Live Session
Thursday Posters
Industry Poster
Enhancing Performance and Scalability of Large-Scale Recommendation Systems with Jagged Flash Attention
Rengan Xu (Meta), Junjie Yang (Meta), Yifan Xu (Meta), Hong Li (Meta), Xing Liu (Meta), Devashish Shankar (Meta), Haoci Zhang (Meta), Meng Liu (Meta), Boyang Li (Meta), Yuxi Hu (Meta), Mingwei Tang (Meta), Zehua Zhang (Meta), Tunhou Zhang (Meta), Dai Li (Meta), Sijia Chen (Meta), Jiaqi Zhai (Meta), Bill Zhu (Meta), Arnold Overwijk (Meta) and Sri Reddy (Meta)
Abstract
The integration of hardware accelerators has significantly advanced the capabilities of modern recommendation systems, enabling the exploration of complex ranking paradigms previously deemed impractical. However, the GPU-based computational costs present substantial challenges. In this paper, we demonstrate our development of an efficiency-driven approach to explore these paradigms, moving beyond traditional reliance on native PyTorch modules.
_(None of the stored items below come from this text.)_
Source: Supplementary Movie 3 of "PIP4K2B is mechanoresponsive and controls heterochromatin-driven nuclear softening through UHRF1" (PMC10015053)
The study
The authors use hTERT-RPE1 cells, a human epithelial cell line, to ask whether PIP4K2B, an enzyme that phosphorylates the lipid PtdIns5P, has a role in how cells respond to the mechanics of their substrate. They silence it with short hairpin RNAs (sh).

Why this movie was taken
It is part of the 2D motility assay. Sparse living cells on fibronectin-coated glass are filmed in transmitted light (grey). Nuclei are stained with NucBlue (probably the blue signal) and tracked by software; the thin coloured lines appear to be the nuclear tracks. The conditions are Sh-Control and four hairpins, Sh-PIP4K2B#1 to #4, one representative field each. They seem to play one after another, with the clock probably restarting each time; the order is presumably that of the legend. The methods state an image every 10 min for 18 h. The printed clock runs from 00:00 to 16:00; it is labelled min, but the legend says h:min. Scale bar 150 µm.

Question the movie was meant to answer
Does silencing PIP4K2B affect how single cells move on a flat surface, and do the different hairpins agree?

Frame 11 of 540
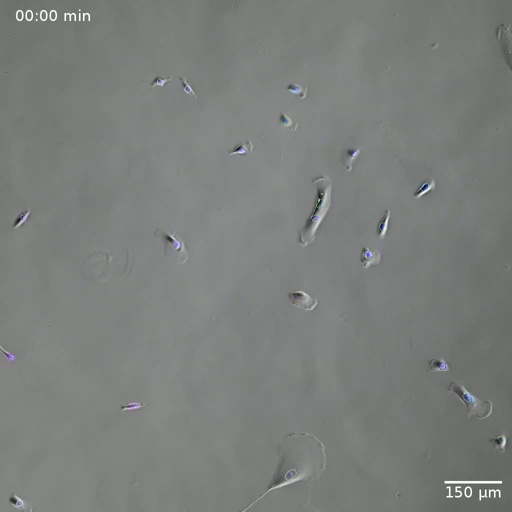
These are hTERT-RPE1 cells crawling alone on fibronectin, a matrix protein they grip through integrins. In such cells generally, Rac- and Arp2/3-driven actin growth pushes out a flat lamellipodium, new adhesions anchor it, and myosin II contraction pulls the nucleus and rear forward. PIP4K2B converts PtdIns5P to PtdIns(4,5)P2, so losing it could alter either lipid pool and, through them, adhesion, contractility or mechanical signalling. The experiment asks whether its silencing changes how far and how persistently cells travel. The NucBlue-stained nucleus stands in for each cell's position.

At time zero in the control field (the title card reads sh-Ctrl), the cells are attached and mostly well separated, so few contacts should steer them. Many are already polarised: several have a ruffled, curved edge on one side of the nucleus, while others are narrow spindles. One very large cell spreads a broad fan ahead of its nucleus and trails a long, thin tail, which suggests a rear still adhered to the fibronectin. An elongated cell body has protrusive edges at both ends and seems to hold two nuclei; it could be binucleate or two closely apposed cells. Nuclei are outlined but no tracks have built up, so shape hints at direction while speed remains unknown.

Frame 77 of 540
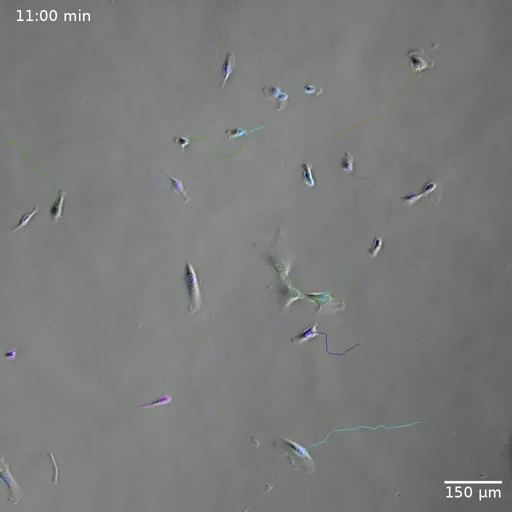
The control cells now show how varied RPE1 motility is: several travel hundreds of micrometres in these 11 hours, while a spindle cell and a small compact cell hardly leave their places. The large fan-shaped cell reshapes into a crescent with one broad leading edge while its thin tail is still attached; the tail is gone by 02:30, and the cell has covered about 310 µm by 03:40. Myosin-driven retraction probably kept pace with protrusion once the rear no longer held. It meets a cell crossing the other way, which keeps its heading, so that contact causes no lasting reversal. Others turn sharply, probably as new lamellipodia replace old ones.

Division is frequent. Cells round up at about 02:30, 07:30 and 07:50, and each is replaced within an hour or so by two sisters that crawl apart; another that rounds near 09:10 probably divides too.

Contacts also form: three central cells stay joined by thin extensions, and two travellers run into each other near 10:30 and lie overlapped at 11:00. The two-nucleus body splits by 01:00, favouring two apposed cells. Tracks retain only recent hours, so their length reports recent speed.

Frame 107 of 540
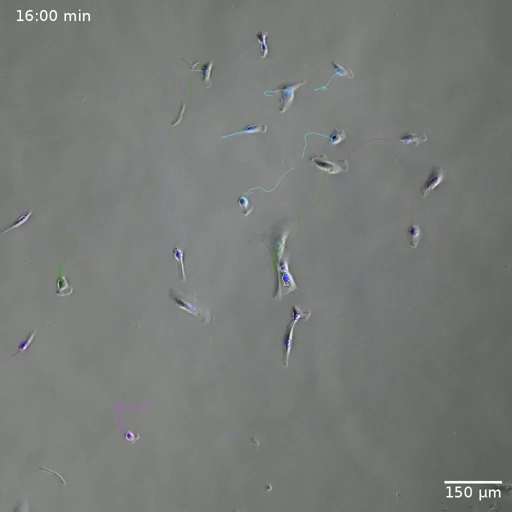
The control cells now show divisions and brief contacts shaping their motion, alongside migration. A cell below the central trio rounds up at 13:30, as mitotic cells do when they loosen their adhesions; it respreads into an elongated body with two nuclei, which are drawing apart at 16:00. A second cell near the top rounds at about 15:20, pinches into two by 15:50, and the sisters are already stretching apart at 16:00. Higher up, the two travellers that had collided and overlapped pull into a dumbbell, part soon after 12:40 and lie about 300 µm apart by the end, so their contact was transient.

The central trio shows contact acting as a tether. Its upper cell crawls outward while its link thins, breaks free near 14:30 and covers about 140 µm in the last 1 h 30 min, against about 90 µm in the 1 h 40 min before. The opposite cell is joined by an incoming small cell, then from about 14:40 ends up back against the middle one, through tether contraction or a repolarised front. The spindle cell near the edge still barely moves, but the small compact cell has elongated and shifted slightly.

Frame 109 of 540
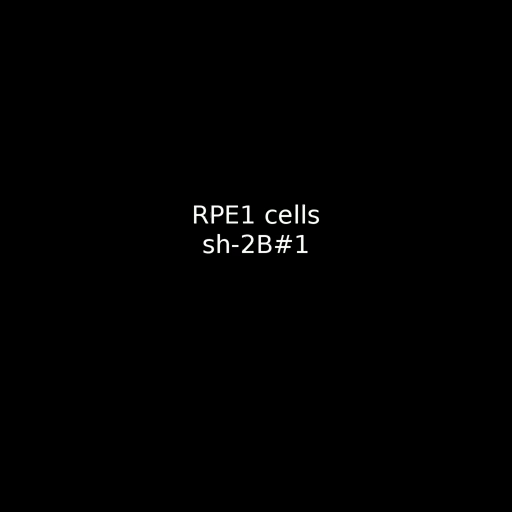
The control cells finish still remodelling their fronts before the sequence moves on to the first PIP4K2B hairpin. In the last 10 minutes, the upper of the two sisters below the trio gathers its split, two-lobed edge into a single lobe and moves about 15 µm away, bending the body that still joins them. The younger sister pair near the top keeps stretching apart. The cell that broke free from the central trio draws in its broad edge on one side while its opposite end extends and ruffles. It may be starting to reverse, since competing protrusions can replace one another within minutes, but a single interval cannot settle that. Most other cells barely move.

No silenced cell is visible yet, so this says nothing about the kinase's role. The control sets a varied baseline: fast and nearly stationary cells, sharp turns, contacts and divisions. A hairpin effect would have to shift the whole population, ideally across all four hairpins, to stand out.

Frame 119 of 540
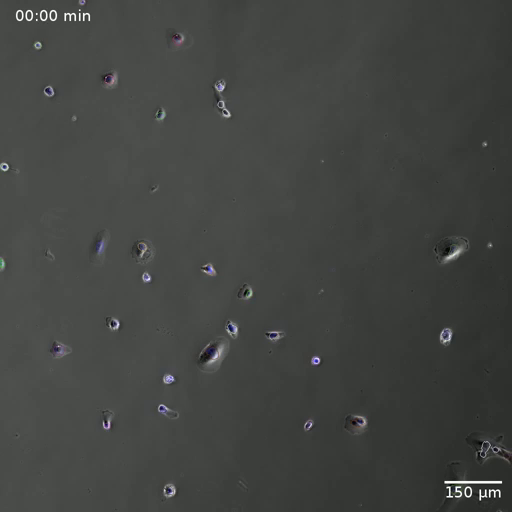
The first PIP4K2B-silenced population (the title card names sh-2B#1) starts with most cells small and compact, many only about 25-40 µm across with bright, thick-looking rims, so they have spread little over the fibronectin. A few spread more: one near the centre forms a smooth oval about 100 µm long, and another has a ruffled margin all round its nucleus, as cells do before one front dominates. Polarity is not abolished, since several small cells hold the nucleus at one end and a thin lamella at the other.

Less PtdIns(4,5)P2, more PtdIns5P, or both could weaken integrin adhesion or the actin growth and contractility that flatten a cell, which would fit this compactness. Recent plating, or stress or death in some cells, could look the same, and this is one field with one hairpin. Only a few cells touch, and with no tracks yet, speed and persistence remain unknown. Whether compact cells spread and travel over the coming hours should help separate delay from a lasting defect.

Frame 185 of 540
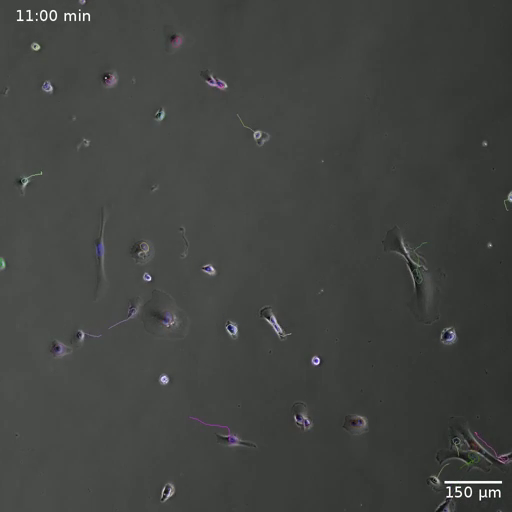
The PIP4K2B-silenced population splits into movers and cells that stay put: over 11 hours about 15 compact cells neither spread much nor shift more than roughly 20 µm. That weakens the recent-plating explanation and favours a lasting block in adhesion or protrusion, although sick or dead cells remain possible.

The motility machinery can still work. Two small cells keep a lamella ahead of the nucleus and travel some 300-400 µm net, so compactness alone does not prevent migration. The central oval cell makes a fan and moves about 150 µm, mostly by 05:30, then slows and flattens into a broad sheet. A spindle cell lengthens to about 240 µm with its nucleus in place, as if opposing ends balance.

Movers also run into stayers: one climbs onto a compact cell by about 07:00, and a long traveller reaches another near 10:10. One mover leaves the upper group, returns by 09:10 and leaves again. A cell rounds from about 04:30 to 07:00, re-elongates, and is a linked pair by 09:10 that separates, probably after division, though the rounding is long for mitosis. Control had more striking travellers, but one hairpin and unmatched fields cannot establish a defect.

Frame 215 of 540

We address the specific challenges posed by ranking models’ dependence on categorical features, which vary in length and complicate GPU utilization. We introduce Jagged Feature Interaction Kernels, a novel method designed to extract fine-grained insights from long categorical features through efficient handling of dynamically sized tensors. We further enhance the performance of attention mechanisms by integrating Jagged tensors with Flash Attention. As the feature length grows, the Jagged Flash Attention is able to scale memory linearly rather than quadratically. Our experimental results demonstrate that Jagged Flash Attention achieves speedups of 2.4× to 5.6× over dense attention and reduces memory usage by up to 21.8×. This allows to scale the recommendation systems with longer features and more complex model architecture.